== EXERCISE MATERIAL ==
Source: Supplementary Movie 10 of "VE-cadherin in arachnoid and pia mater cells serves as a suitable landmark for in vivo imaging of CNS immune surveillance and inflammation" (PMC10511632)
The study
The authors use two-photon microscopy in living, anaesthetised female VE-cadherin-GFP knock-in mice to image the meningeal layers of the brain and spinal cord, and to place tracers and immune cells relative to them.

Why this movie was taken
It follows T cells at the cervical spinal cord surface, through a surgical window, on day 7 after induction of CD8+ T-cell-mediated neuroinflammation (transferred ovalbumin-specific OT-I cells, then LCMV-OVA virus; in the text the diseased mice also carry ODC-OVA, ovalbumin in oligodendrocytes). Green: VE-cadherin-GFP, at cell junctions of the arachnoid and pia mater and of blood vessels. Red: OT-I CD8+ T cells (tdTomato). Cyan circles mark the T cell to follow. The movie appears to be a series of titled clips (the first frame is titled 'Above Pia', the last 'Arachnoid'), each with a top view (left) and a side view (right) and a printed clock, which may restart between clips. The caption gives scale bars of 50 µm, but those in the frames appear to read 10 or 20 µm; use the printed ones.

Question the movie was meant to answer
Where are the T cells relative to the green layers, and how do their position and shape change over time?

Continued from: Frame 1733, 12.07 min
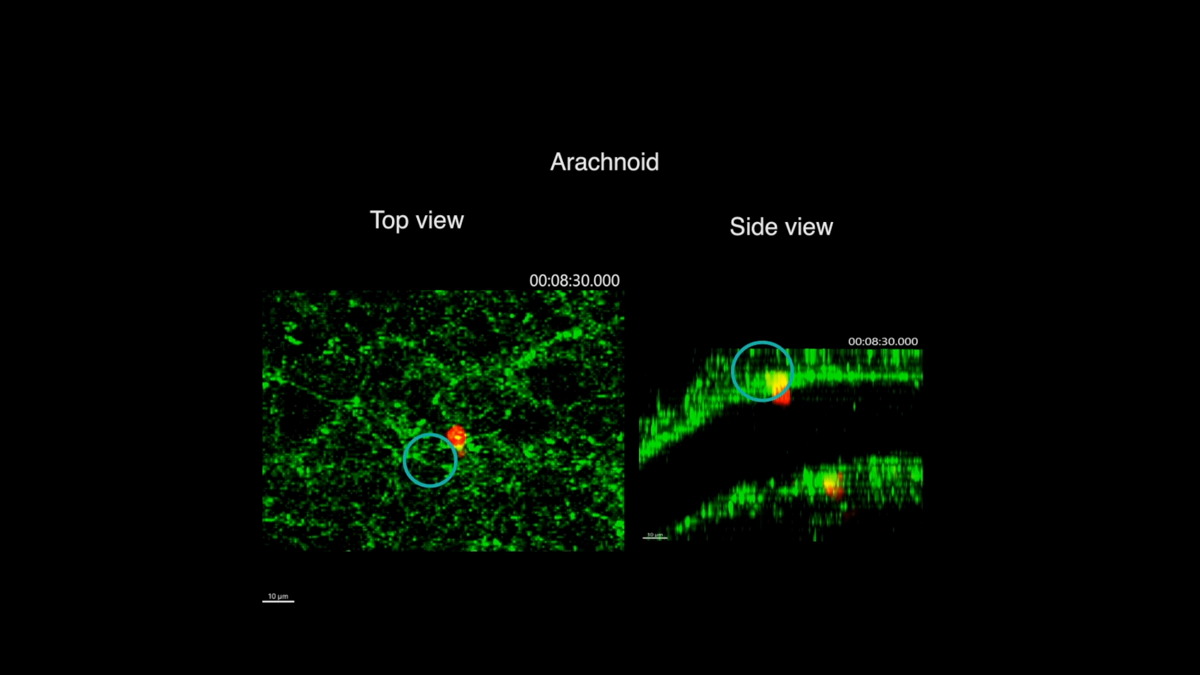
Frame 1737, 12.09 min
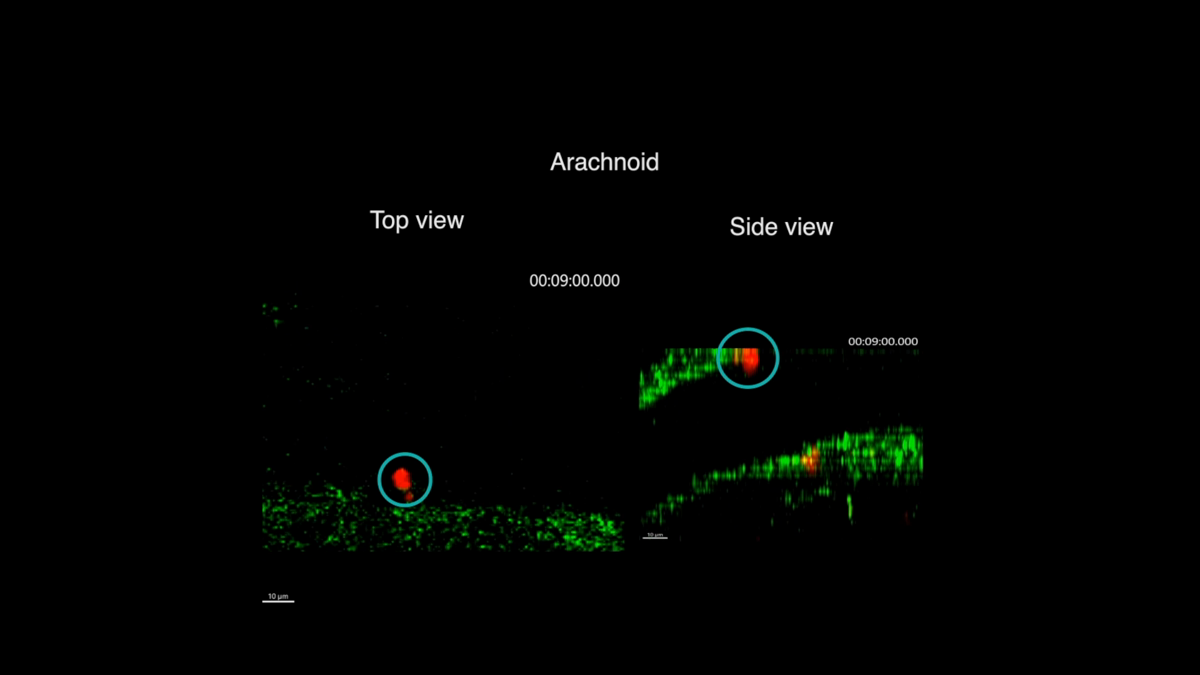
The circled OT-I T cell still appears held at the arachnoid's inner face, and the displacement over these 30 seconds is mostly tissue movement. In side view, the cell and a second T cell in the pia both shift about 10 µm sideways and a similar distance toward the dura, carried with their membranes. T cells crawling independently on two separate sheets would hardly match so closely. The top view gives a larger shift, about 20 µm, but only some 13 µm of it lies along the direction that the side view can show, so the two views roughly agree.

VE-cadherin disappears from most of the top view because much of the arachnoid has risen out of the imaged volume, not because its junctions came apart. The same cut removes the cell's upper part, so its reduced overlap with VE-cadherin does not show detachment. Its lower part still projects into the subarachnoid space. The short tail now looks like a small, nearly separate lobe, probably a trailing attachment, though a shed fragment is possible. No passage through the arachnoid is shown.

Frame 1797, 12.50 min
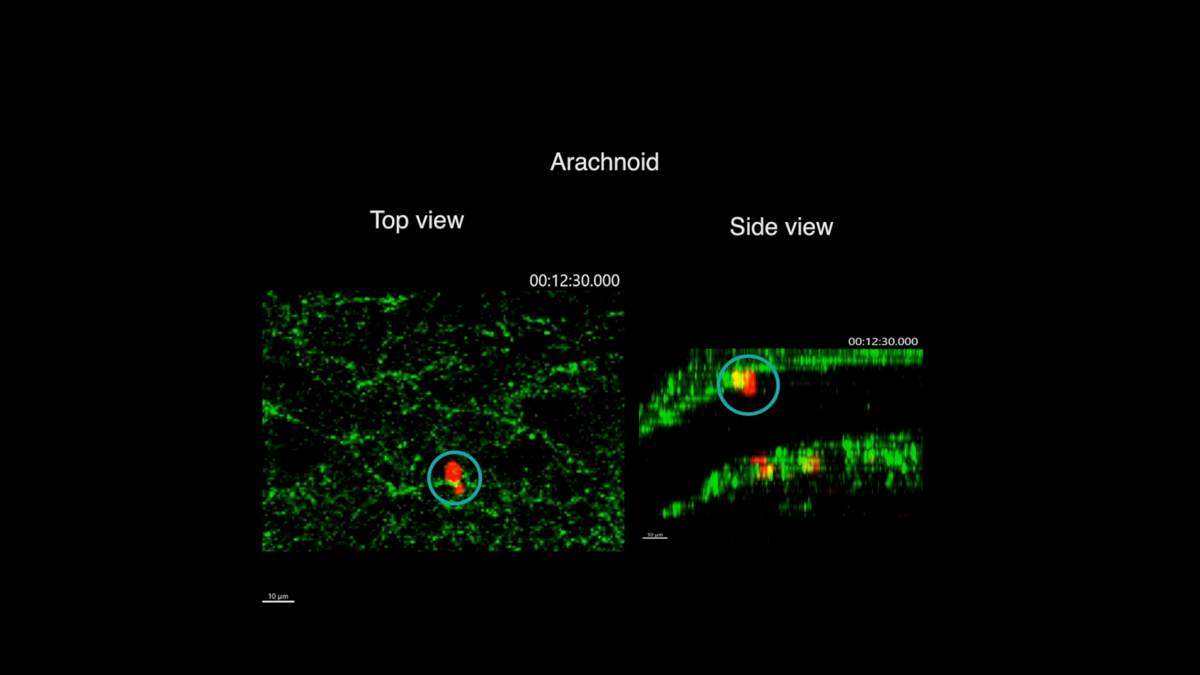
The circled OT-I T cell stays attached to the arachnoid's inner face, with no passage toward the dura. By 12.5 minutes on the printed clock, VE-cadherin signal continues over it while its lower side still faces the subarachnoid space. In side view, the cell and the nearby arachnoid end about 10 µm deeper than at 9 minutes, whereas the pia ends only slightly deeper, so the cell is following the arachnoid. That supports adhesion, although shifting sections limit the comparison.

It nearly leaves the imaged volume at 10 minutes and then jumps away from its circle, but the tissue shifts too, so this cannot be read as crawling. The small lobe again touches the main body, making a shed fragment less likely; a second, smaller cell remains possible.

Two T cells appear beneath the pia from 10.5 to 12 minutes and are gone by 12.5. The pial band also thickens and thins, so a changing section explains this better than crossing.

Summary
In this model, OT-I CD8+ T cells survey the borders of the cervical cord, whose VE-cadherin-GFP junctions outline the arachnoid, pia and vessels. The ovalbumin target lies deeper, in oligodendrocytes. In the above-pia clip (movie time 0.50–2.67 min; printed clock to 29.5 min), most T cells crawled while the junctions stayed put, the fastest at about 15–20 µm/min, and at 29 printed minutes several were swept rapidly above the pia. The below-pia clip (2.97–5.93 min) shows the same recording over an overlapping field. Its two circles follow different cells: one seen from above crawls at 3 and then 6 µm/min close to the junctional layer, while one seen from the side travels at about 7–9 µm/min, up to about 10–15 µm beneath it. In the paracellular clip (6.23–7.15 min), an elongated cell slid back and forth along a pial border at about 3–4 µm/min. In the transcellular clip (7.42–10.49 min), a cell away from clear borders paused for about 20 printed minutes, then crawled off along the layer. In the arachnoid clip (12.01–12.50 min), a T cell stayed on the membrane's inner face, mostly carried by tissue movement. The clips mark different cells, so they do not form one cell's journey.

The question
The movie answers this partly. Position is clear at the extremes: T cells project above the pia (0.50 min), lie about 10–15 µm beneath it (2.97 min), and sit at the arachnoid's inner face, facing the subarachnoid space (12.01–12.50 min). Changes in shape and travel are also clear at and around the pia, including compact, elongated and lobed forms (2.05–5.93 and 8.94–10.49 min). "Paracellular" (6.23 min) and "transcellular" (8.94 min) are supported as positions in the layer, at a border or away from one. Neither circled cell shows a waist or a resolved change of side, so crossing is not demonstrated. Columns of signal that seem to span the pia (4.49 and 8.94 min) are best explained as two cells stacked on different levels. Axial blur, drift and circles that mark different cells in the two views limit finer depth claims.

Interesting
First, pial borders may guide T cells. The paracellular cell reversed while staying elongated along a patchy VE-cadherin line (6.23–7.15 min). Confidence is low to moderate, from one cell. Comparing many tracks with randomly placed borders, using a second junction or membrane marker, would test guidance and show whether the gap is real.

Second, pausing may be reversible and local: the transcellular cell kept changing shape for about 20 printed minutes, then left, while neighbours moved (7.42–10.49 min). The pause is fairly certain; its cause is not. Calcium imaging in OT-I cells, hosts lacking ODC-OVA, and integrin or MHC-I blockade could separate antigen from adhesion.

Third, T cells changed position inside or along vessel-like VE-cadherin structures, including an arch seen from the side (8.94–10.49 min). They could be intraluminal crawlers or perivascular cells supplying the sub-pial space. I am moderately sure of the vessel association, but not of the side. An intravascular dextran with a basement-membrane label would resolve it.

Fourth, T cells above the pia sometimes moved within a single depth scan, leaving beads or flat streaks while the junctions held still (about 2.62 and 9.97–10.14 min). I am fairly sure of the rapid movement, less of its cause. Single-plane imaging at several frames per second with a tracer in the cerebrospinal fluid would show whether flow carries detached cells.

== TRY IT ==
This exercise asks for the data above to be given again exactly, without pictures.

== RESULT ==
Source: Supplementary Movie 10 of "VE-cadherin in arachnoid and pia mater cells serves as a suitable landmark for in vivo imaging of CNS immune surveillance and inflammation" (PMC10511632)
The study
The authors use two-photon microscopy in living, anaesthetised female VE-cadherin-GFP knock-in mice to image the meningeal layers of the brain and spinal cord, and to place tracers and immune cells relative to them.

Why this movie was taken
It follows T cells at the cervical spinal cord surface, through a surgical window, on day 7 after induction of CD8+ T-cell-mediated neuroinflammation (transferred ovalbumin-specific OT-I cells, then LCMV-OVA virus; in the text the diseased mice also carry ODC-OVA, ovalbumin in oligodendrocytes). Green: VE-cadherin-GFP, at cell junctions of the arachnoid and pia mater and of blood vessels. Red: OT-I CD8+ T cells (tdTomato). Cyan circles mark the T cell to follow. The movie appears to be a series of titled clips (the first frame is titled 'Above Pia', the last 'Arachnoid'), each with a top view (left) and a side view (right) and a printed clock, which may restart between clips. The caption gives scale bars of 50 µm, but those in the frames appear to read 10 or 20 µm; use the printed ones.

Question the movie was meant to answer
Where are the T cells relative to the green layers, and how do their position and shape change over time?

Continued from: Frame 1733, 12.07 min
Frame 1737, 12.09 min
The circled OT-I T cell still appears held at the arachnoid's inner face, and the displacement over these 30 seconds is mostly tissue movement. In side view, the cell and a second T cell in the pia both shift about 10 µm sideways and a similar distance toward the dura, carried with their membranes. T cells crawling independently on two separate sheets would hardly match so closely. The top view gives a larger shift, about 20 µm, but only some 13 µm of it lies along the direction that the side view can show, so the two views roughly agree.

VE-cadherin disappears from most of the top view because much of the arachnoid has risen out of the imaged volume, not because its junctions came apart. The same cut removes the cell's upper part, so its reduced overlap with VE-cadherin does not show detachment. Its lower part still projects into the subarachnoid space. The short tail now looks like a small, nearly separate lobe, probably a trailing attachment, though a shed fragment is possible. No passage through the arachnoid is shown.

Frame 1797, 12.50 min
The circled OT-I T cell stays attached to the arachnoid's inner face, with no passage toward the dura. By 12.5 minutes on the printed clock, VE-cadherin signal continues over it while its lower side still faces the subarachnoid space. In side view, the cell and the nearby arachnoid end about 10 µm deeper than at 9 minutes, whereas the pia ends only slightly deeper, so the cell is following the arachnoid. That supports adhesion, although shifting sections limit the comparison.

It nearly leaves the imaged volume at 10 minutes and then jumps away from its circle, but the tissue shifts too, so this cannot be read as crawling. The small lobe again touches the main body, making a shed fragment less likely; a second, smaller cell remains possible.

Two T cells appear beneath the pia from 10.5 to 12 minutes and are gone by 12.5. The pial band also thickens and thins, so a changing section explains this better than crossing.

Summary
In this model, OT-I CD8+ T cells survey the borders of the cervical cord, whose VE-cadherin-GFP junctions outline the arachnoid, pia and vessels. The ovalbumin target lies deeper, in oligodendrocytes. In the above-pia clip (movie time 0.50–2.67 min; printed clock to 29.5 min), most T cells crawled while the junctions stayed put, the fastest at about 15–20 µm/min, and at 29 printed minutes several were swept rapidly above the pia. The below-pia clip (2.97–5.93 min) shows the same recording over an overlapping field. Its two circles follow different cells: one seen from above crawls at 3 and then 6 µm/min close to the junctional layer, while one seen from the side travels at about 7–9 µm/min, up to about 10–15 µm beneath it. In the paracellular clip (6.23–7.15 min), an elongated cell slid back and forth along a pial border at about 3–4 µm/min. In the transcellular clip (7.42–10.49 min), a cell away from clear borders paused for about 20 printed minutes, then crawled off along the layer. In the arachnoid clip (12.01–12.50 min), a T cell stayed on the membrane's inner face, mostly carried by tissue movement. The clips mark different cells, so they do not form one cell's journey.

The question
The movie answers this partly. Position is clear at the extremes: T cells project above the pia (0.50 min), lie about 10–15 µm beneath it (2.97 min), and sit at the arachnoid's inner face, facing the subarachnoid space (12.01–12.50 min). Changes in shape and travel are also clear at and around the pia, including compact, elongated and lobed forms (2.05–5.93 and 8.94–10.49 min). "Paracellular" (6.23 min) and "transcellular" (8.94 min) are supported as positions in the layer, at a border or away from one. Neither circled cell shows a waist or a resolved change of side, so crossing is not demonstrated. Columns of signal that seem to span the pia (4.49 and 8.94 min) are best explained as two cells stacked on different levels. Axial blur, drift and circles that mark different cells in the two views limit finer depth claims.

Interesting
First, pial borders may guide T cells. The paracellular cell reversed while staying elongated along a patchy VE-cadherin line (6.23–7.15 min). Confidence is low to moderate, from one cell. Comparing many tracks with randomly placed borders, using a second junction or membrane marker, would test guidance and show whether the gap is real.

Second, pausing may be reversible and local: the transcellular cell kept changing shape for about 20 printed minutes, then left, while neighbours moved (7.42–10.49 min). The pause is fairly certain; its cause is not. Calcium imaging in OT-I cells, hosts lacking ODC-OVA, and integrin or MHC-I blockade could separate antigen from adhesion.

Third, T cells changed position inside or along vessel-like VE-cadherin structures, including an arch seen from the side (8.94–10.49 min). They could be intraluminal crawlers or perivascular cells supplying the sub-pial space. I am moderately sure of the vessel association, but not of the side. An intravascular dextran with a basement-membrane label would resolve it.

Fourth, T cells above the pia sometimes moved within a single depth scan, leaving beads or flat streaks while the junctions held still (about 2.62 and 9.97–10.14 min). I am fairly sure of the rapid movement, less of its cause. Single-plane imaging at several frames per second with a tracer in the cerebrospinal fluid would show whether flow carries detached cells.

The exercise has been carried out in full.